Edward Jenner - Early Life

Early Life

Edward Jenner was born on 17 May 1749 (6 May Old Style) in Berkeley, as the eighth of nine children. His father was the vicar of Berkeley, so Jenner received a strong basic education. Jenner trained from the age of 17 for eight years in Chipping Sodbury,South Gloucestershire, as an apprentice to Daniel Ludlow, a surgeon. In 1770 Jenner became apprenticed in surgery and anatomy under surgeon John Hunter and others at St George's Hospital.

William Osler records that Hunter gave Jenner William Harvey's advice, very famous in medical circles (and characteristic of the Age of Enlightenment), "Don't think; try." Hunter remained in correspondence with Jenner over natural history and proposed him for the Royal Society. Returning to his native countryside by 1773, Jenner became a successful family doctor and surgeon, practicing on dedicated premises at Berkeley.

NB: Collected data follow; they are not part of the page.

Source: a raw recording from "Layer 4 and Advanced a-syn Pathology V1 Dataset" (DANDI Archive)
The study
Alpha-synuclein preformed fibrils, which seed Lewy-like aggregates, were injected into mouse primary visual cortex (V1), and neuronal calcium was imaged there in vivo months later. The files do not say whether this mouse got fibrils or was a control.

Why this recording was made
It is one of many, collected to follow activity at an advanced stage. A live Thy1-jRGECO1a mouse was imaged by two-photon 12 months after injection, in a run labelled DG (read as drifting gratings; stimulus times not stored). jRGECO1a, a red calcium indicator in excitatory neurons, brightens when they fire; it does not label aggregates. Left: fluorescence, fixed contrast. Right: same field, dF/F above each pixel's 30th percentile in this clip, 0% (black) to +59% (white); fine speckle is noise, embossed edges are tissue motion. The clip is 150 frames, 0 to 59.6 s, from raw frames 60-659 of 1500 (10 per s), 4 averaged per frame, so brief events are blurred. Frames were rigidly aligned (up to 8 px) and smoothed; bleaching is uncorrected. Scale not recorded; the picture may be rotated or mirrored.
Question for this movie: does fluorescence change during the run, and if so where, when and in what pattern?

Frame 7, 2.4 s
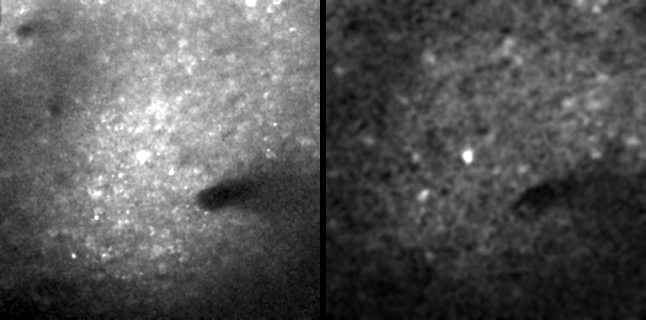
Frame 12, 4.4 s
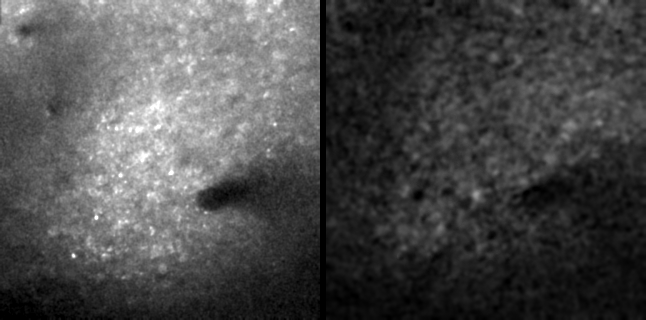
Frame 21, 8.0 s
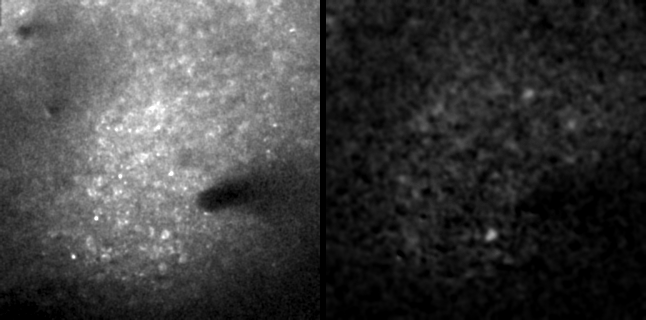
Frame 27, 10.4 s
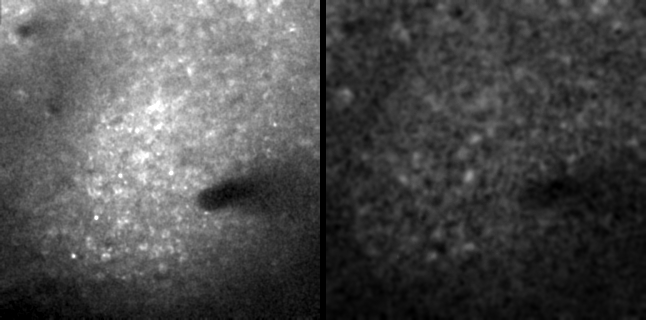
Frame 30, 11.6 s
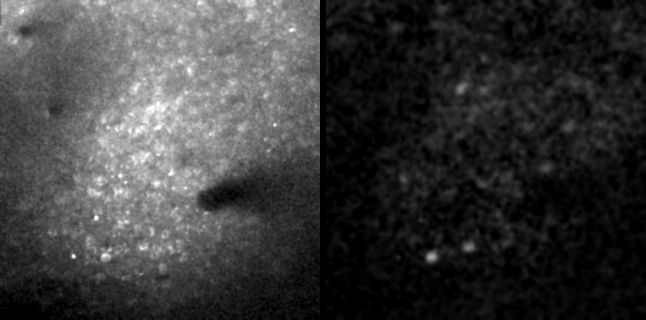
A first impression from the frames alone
Shared neuropil rises appear to keep a hidden clock of about 4 s. The notes call the rises irregular. The nine peak times they list (2.4, 6.8, 10.8, 13.6, 22.8, 26.4, 29.6, 34.8, 37.6 s) all fall 1.6 to 2.8 s into successive 4 s blocks. Some blocks have only a weak rise or none. Several deep lulls (8.0, 12.4, 20.4, 28.0, 40.4, 48.0, 56.4 s) fall 0 to 0.4 s into a block, though others do not. A fixed phase with skipped cycles fits an external trial cycle, such as gratings of varying effectiveness, better than freely wandering arousal. If so, stimulus timing might be recovered from the movie itself. The period was chosen after seeing the peaks, which were picked by eye on a 0.4 s grid.

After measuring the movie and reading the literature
Visual cortex activity keeps a 4-second clock
In 4 of 5 mouse visual-cortex movies labelled as grating runs, the fine pattern of activity repeats every 4.0 seconds, while one spontaneous movie shows no such repeat, so an unrecorded external rhythm, probably the visual stimulus, can be read back from the images.

In 4 of 5 runs labelled as gratings, from three mice, the fine pattern of cortical activity returns every four seconds. One spontaneous run from another mouse does not show this.

First, what is missing. There is no stimulus log, the full raw frames were not available, and there is only one spontaneous control. The rhythm is seen; its cause is inferred.

The first reader noticed that diffuse neuropil rises fell at a similar point in successive 4 s blocks, a period chosen after seeing the peaks. In the pixels, 9 of 10 automatic peaks fall in the claimed window and one does not (R 0.63, p 0.018). The 2.4% cycle keeps its phase through the clip, but against autocorrelated noise it is marginal (p 0.02-0.04). Alone, this would not settle the matter.

Other movies give independent evidence. Field brightness in mouse 1165 follows a 3.99 s cycle (p 0.0003 at 0.25 Hz), though the field mean of the other three DG runs is not significant singly. Summed in raw-frame time without the main clip, the four peak together at 0.247 Hz (p 0.003). The fine pattern is stronger. With local and global brightness removed, its best period is 4.00 s in the main movie, 571, 656 and 513. None of 300 surrogates matched any of these at 4 s, and left and right halves of each field agree. Run 582, the same mouse a month later, fails this test, as does the spontaneous run.

Clip making is an unlikely cause: all six clips were averaged, smoothed and encoded alike, yet two lack the pattern, and clip-time phases scatter. Aliasing of a faster body rhythm by the averaging cannot be tested here, but would have to match in three mice. Residual motion does not explain the line in the main movie or 513; in 571 regression weakens an already weak line. Leaked screen light does not fit cell-sized hot spots and brightness scaling.

I put an external 4 s clock at about 93%, and the grating trial cycle as that clock at about 80%. A slow drift cycle or stimulus-locked arousal remains possible. Phases cluster when counted from recording start, but only at p 0.033 (0.079 without the main movie), so a fixed start is tentative. Prediction of phase between runs was poor, and no direction sequence was confirmed.

Grating-driven, field-wide neuropil in mouse V1 is known (PMC5519560), and Thy1-jRGECO1a cells respond to gratings (PMC6181368). What is left is practical: an unstored stimulus period recovered from a public dataset whose record omits it. It says nothing about fibrils, because each mouse's injection is unknown.

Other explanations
1. Chance alignment of wandering activity, period picked after the fact: about 3%. For: marginal in the main clip alone. Against: 4 of 5 DG runs give the same period.
2. Instrument or file artefact: about 2%. For: 4 s is exactly 10 clip frames. Against: absent in the spontaneous movie and 582, made identically; clip-time phases scatter; pattern survives removal of local and global gain.
3. Aliasing of a faster rhythm (breathing, heartbeat) by 4-frame averaging: about 1%. Against: it would need the same alias to about 1% in three mice. Not tested on raw frames. The 0.5 Hz component in 513 could be an alias of a 2 Hz rhythm, so the harmonic is weaker evidence than the line.
4. Screen light leak as main cause: about 1%. Against: near-proportional to brightness with cell-sized hot spots. 513 has a 1.5-count intercept, so a small part is possible.
5. Stimulus-locked movement or arousal as main driver: about 5%; still needs the external clock. Against: motion regression strengthens the line in main and 513, leaves 656 unchanged, but reduces it in 571 (R2 0.09 to 0.06); image correlation covaries with brightness, and depth motion is only partly controlled.
6. Grating drift cycle of 4 s rather than trial cycle: perhaps 10%, not separable here.

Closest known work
PMC5519560 (opened, passages; nearest): mouse V1 neuropil responds strongly and reliably to drifting gratings and fluctuates coherently across the field. Same: widespread stimulus-locked neuropil rises. Differs: OGB/GCaMP6s, known stimulus times (0.5-0.6 s gratings, 1.5 s blanks), no fibril study. Left as new: only the 4.0 s period recovered blind from this dataset.
PMC6181368 (opened, passages): Thy1-jRGECO1a V1 cells respond to gratings in 8 directions. Same indicator line type and stimulus; differs in known timing and no fibril study.
PMC8643497 (opened, passages): cortical imaging after striatal synuclein seeding; passages seen describe no gratings and neuropil is corrected away.
PMC6971207 (listing only): V1 imaging with phase-reversing gratings.
A search for recovering stimulus timing from neuropil gave no direct match.

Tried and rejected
Single-clip field mean as proof: too weak. Leave-one-out prediction of phase at exactly 4 s: failed to convince (main 0.435 at zero shift, 16% of shifts as good; 656 41%, 513 39%). Sparse single-cell events locked to one common phase: not found (R 0.02-0.18); same-cell intervals favour about 4 s only in main (n 42) and 656 (n 80). Active-pixel fraction peaks at 0.25 Hz mainly in the main movie. A 32 s direction sequence, suggested by peaks at 12, 20, 32 s: not confirmed after removing the cycle mean. 656 field mean fits best at 0.225 Hz with a harmonic, se 0.028. First half of 513 alone gives 6.95 s for the fine pattern. The first pattern test could carry global gain, so it was repeated with gain removed and against surrogates. Motion, codec or duplicate frames, and additive light: rejected as main causes.

Jenner and others formed the Fleece Medical Society or Gloucestershire Medical Society, so called because it met in the parlor of the Fleece Inn, Rodborough, in Rodborough, Gloucestershire, meeting to dine together and read papers on medical subjects. Jenner contributed papers on angina pectoris, ophthalmia, and cardiac valvular disease and commented on cowpox. He also belonged to a similar society that met in Alveston, near Bristol.